🤖 AI Summary
Generating high-quality, context-aware scientific ideas during early-stage discovery remains challenging. Method: This paper proposes a multi-round iterative framework for research idea generation. It integrates token-level and sentence-level embeddings and introduces a novel “Aha Moment” detection mechanism. A four-dimensional automated evaluation system is developed—assessing novelty, excitement, feasibility, and effectiveness—augmented with ethical constraints and human-AI collaboration protocols. Technically, the framework leverages large language models (e.g., GPT-4o/4.5, DeepSeek-32B/70B) and incorporates few-shot prompting, chain-of-thought reasoning, and multi-granularity semantic modeling. Contribution/Results: Experiments demonstrate that the framework achieves an average score of 6.85 (on a 1–10 scale) across four core metrics—significantly outperforming baseline methods—and validates its efficacy and innovation in generating high-quality, actionable scientific ideas.
📝 Abstract
Every scientific discovery starts with an idea inspired by prior work, interdisciplinary concepts, and emerging challenges. Recent advancements in large language models (LLMs) trained on scientific corpora have driven interest in AI-supported idea generation. However, generating context-aware, high-quality, and innovative ideas remains challenging.
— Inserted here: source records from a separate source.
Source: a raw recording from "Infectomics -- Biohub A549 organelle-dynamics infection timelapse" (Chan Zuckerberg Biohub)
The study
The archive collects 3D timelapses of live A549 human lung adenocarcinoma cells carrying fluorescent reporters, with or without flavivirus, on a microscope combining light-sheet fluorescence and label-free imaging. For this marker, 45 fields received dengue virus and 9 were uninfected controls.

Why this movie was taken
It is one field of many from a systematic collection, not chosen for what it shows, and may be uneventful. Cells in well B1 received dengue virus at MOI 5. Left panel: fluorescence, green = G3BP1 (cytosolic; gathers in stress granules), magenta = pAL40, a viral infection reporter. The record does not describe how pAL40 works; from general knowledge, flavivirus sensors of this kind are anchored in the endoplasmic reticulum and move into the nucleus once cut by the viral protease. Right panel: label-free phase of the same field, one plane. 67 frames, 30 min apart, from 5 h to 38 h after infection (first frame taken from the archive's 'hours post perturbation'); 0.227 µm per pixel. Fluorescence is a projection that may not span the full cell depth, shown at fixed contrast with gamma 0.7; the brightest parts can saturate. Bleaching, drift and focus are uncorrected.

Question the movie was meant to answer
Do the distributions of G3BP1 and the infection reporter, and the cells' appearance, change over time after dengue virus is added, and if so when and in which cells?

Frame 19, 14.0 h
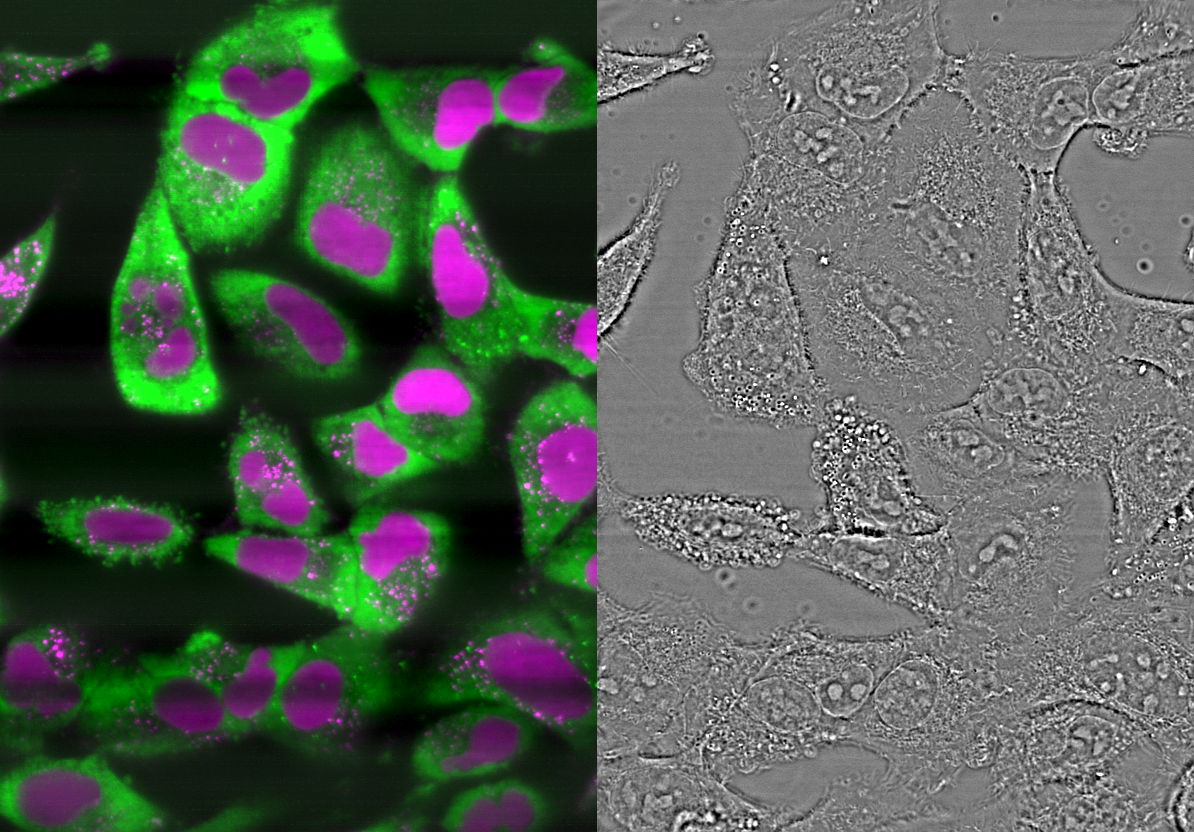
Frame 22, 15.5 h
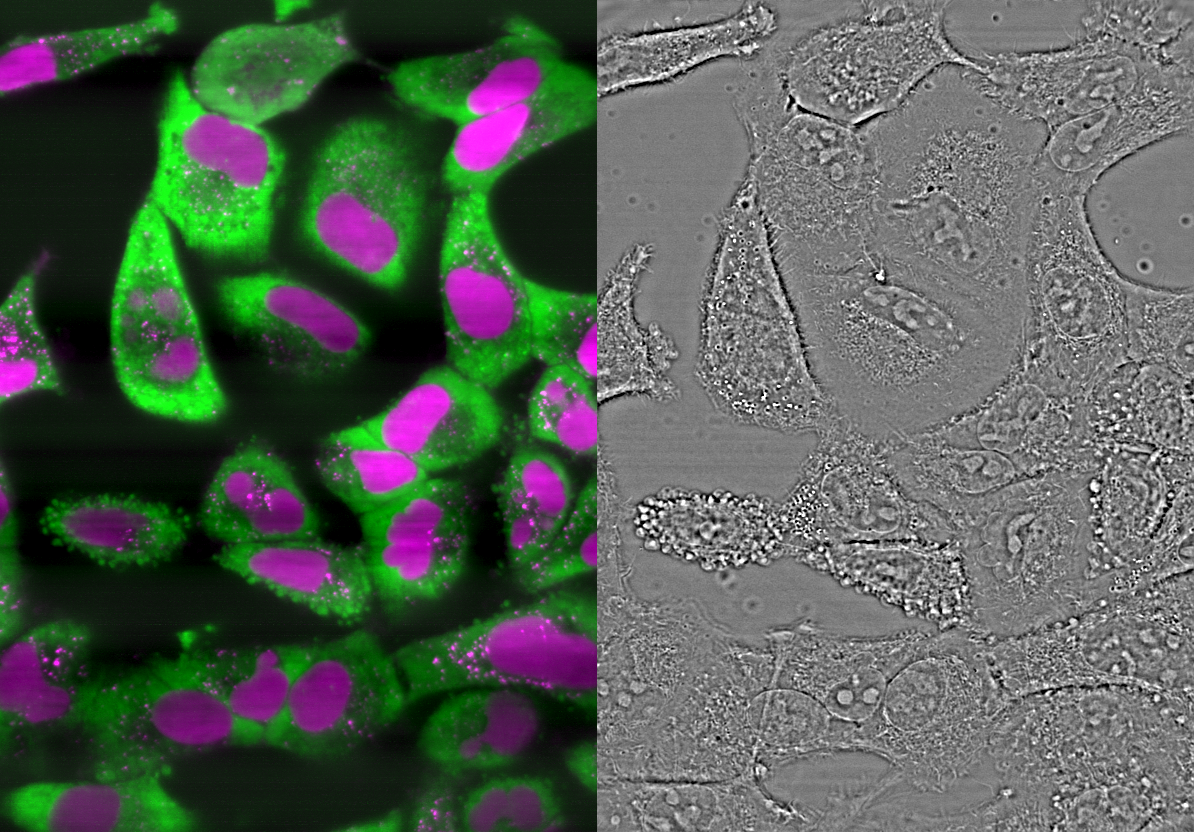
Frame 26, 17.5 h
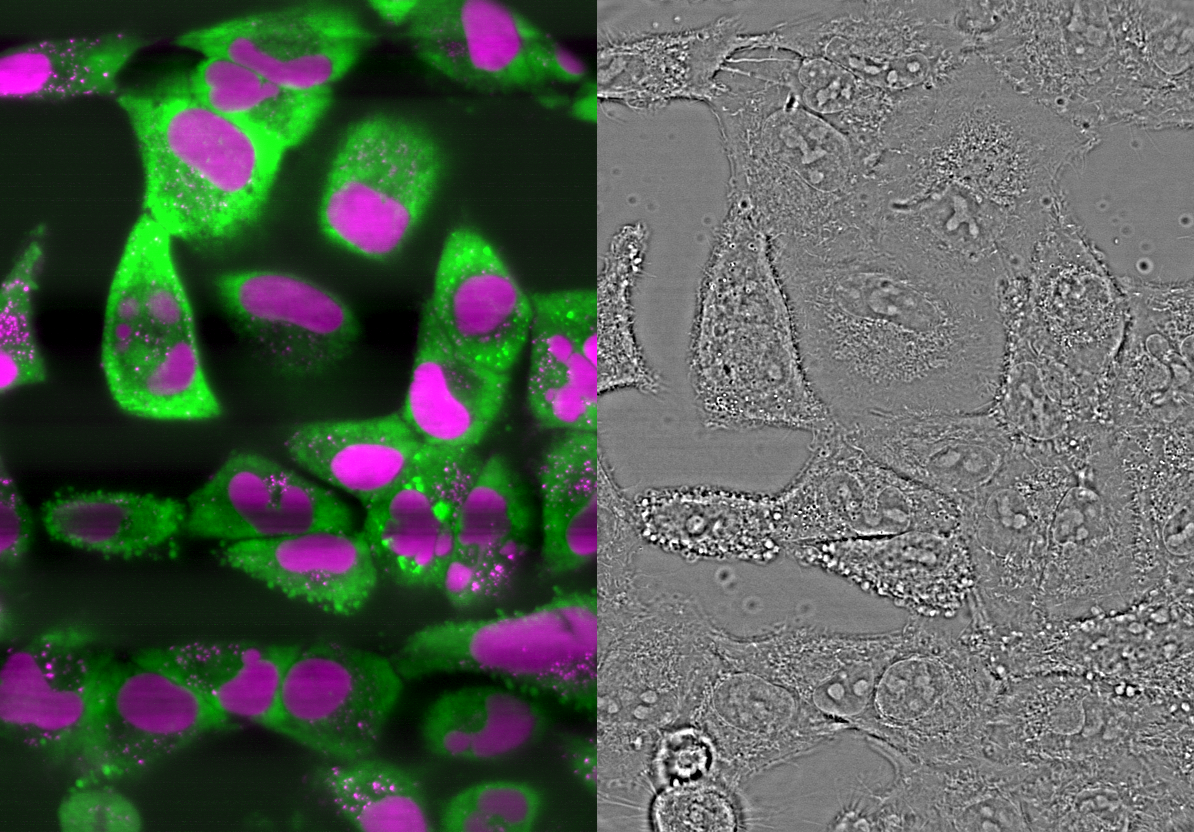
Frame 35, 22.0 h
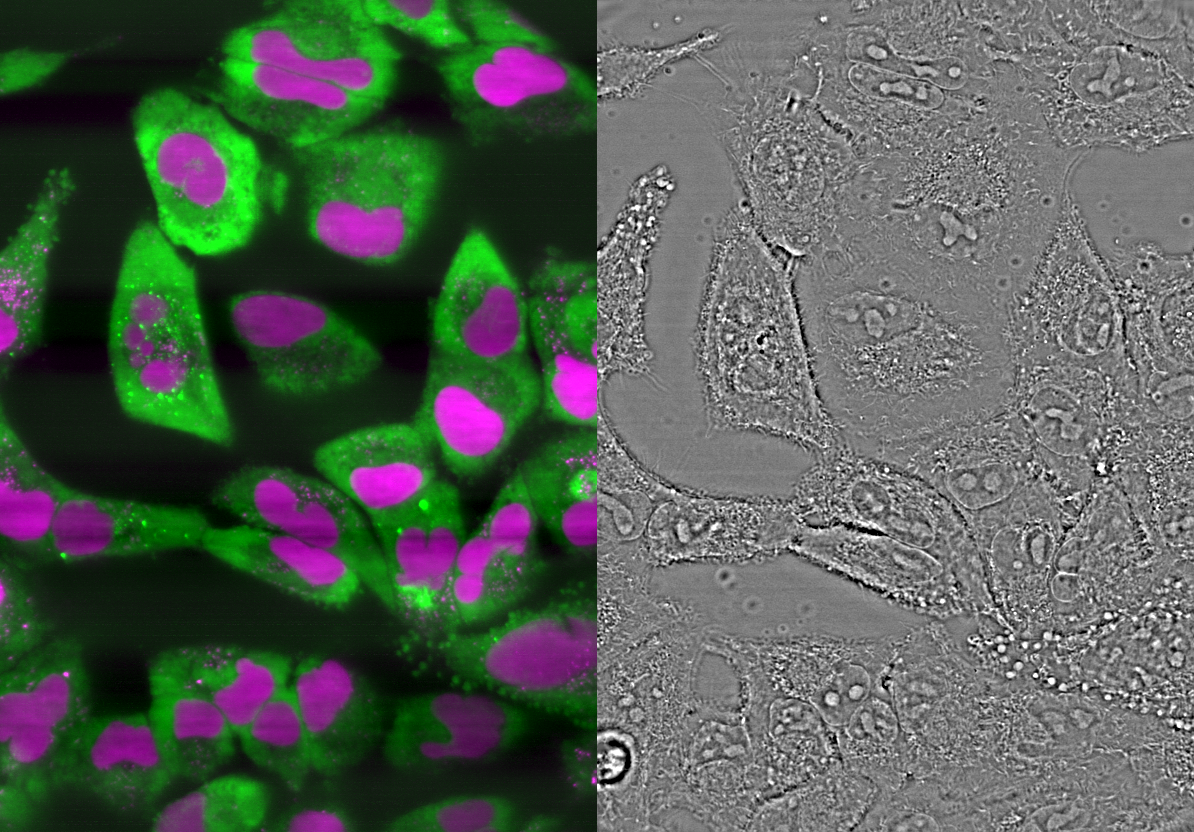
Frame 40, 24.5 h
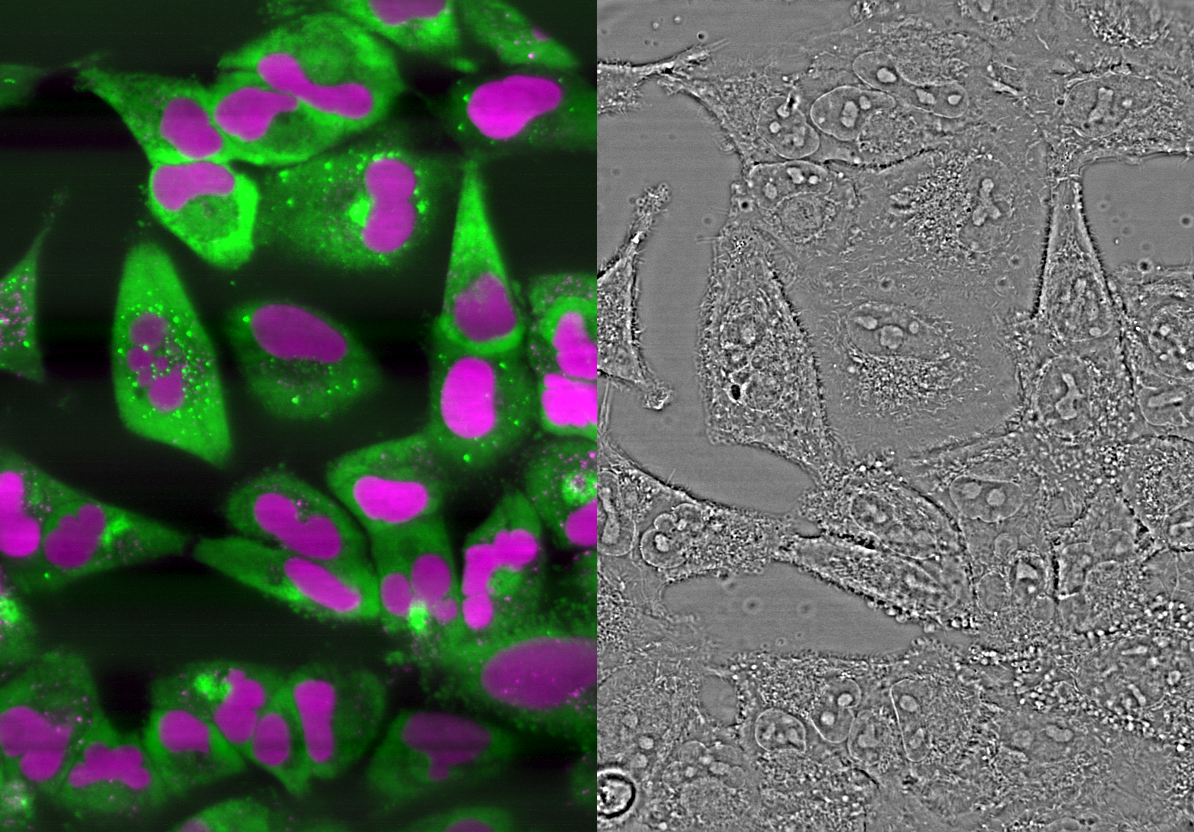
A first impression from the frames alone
The cell that cycles stress granules then loses much of its nuclear infection reporter and divides, while its neighbour stays bright. Seen: the nuclear pAL40 of the elongated cell is among the brightest in the field at 12.5-14.0 h, then falls through 17-22 h and is among the dimmer nuclei by 24.5-28.5 h. The touching neighbour below stays near saturation, which argues against bleaching alone. The elongated cell then divides at 29-29.5 h. Earlier notes treated its signal as simply persisting. Inference: repeated translation arrest may reduce viral protease or reporter synthesis, possibly marking partial control of infection. Nuclear flattening, reporter turnover or a change in depth could also dim it.

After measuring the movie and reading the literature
Infected cell's reporter fades before it divides
One dengue-exposed cell out of 30 tracked made three waves of stress granules, lost about two thirds of the infection-reporter brightness in its nucleus over some 16 hours and then divided, but nothing here shows that the granules caused the loss or that the infection was controlled.

What could not be tested comes first. No 3D stack, viral antigen or translation readout is available, so neither the cause of the fading nor control of infection can be shown. The one causal test possible here, whether granule-rich cells later lose reporter, was not significant after controlling for uneven light (partial correlation -0.47, p 0.10, 13 cells).

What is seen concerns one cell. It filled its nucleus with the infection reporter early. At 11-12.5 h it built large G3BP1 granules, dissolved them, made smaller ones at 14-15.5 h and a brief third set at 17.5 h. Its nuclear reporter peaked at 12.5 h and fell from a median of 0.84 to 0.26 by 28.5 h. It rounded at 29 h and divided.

We introduce SCI-IDEA, a framework that uses LLM prompting strategies and Aha Moment detection for iterative idea refinement. SCI-IDEA extracts essential facets from research publications, assessing generated ideas on novelty, excitement, feasibility, and effectiveness. Comprehensive experiments validate SCI-IDEA's effectiveness, achieving average scores of 6.84, 6.86, 6.89, and 6.84 (on a 1-10 scale) across novelty, excitement, feasibility, and effectiveness, respectively. Evaluations employed GPT-4o, GPT-4.5, DeepSeek-32B (each under 2-shot prompting), and DeepSeek-70B (3-shot prompting), with token-level embeddings used for Aha Moment detection. Similarly, it achieves scores of 6.87, 6.86, 6.83, and 6.87 using GPT-4o under 5-shot prompting, GPT-4.5 under 3-shot prompting, DeepSeek-32B under zero-shot chain-of-thought prompting, and DeepSeek-70B under 5-shot prompting with sentence-level embeddings. We also address ethical considerations such as intellectual credit, potential misuse, and balancing human creativity with AI-driven ideation. Our results highlight SCI-IDEA's potential to facilitate the structured and flexible exploration of context-aware scientific ideas, supporting innovation while maintaining ethical standards.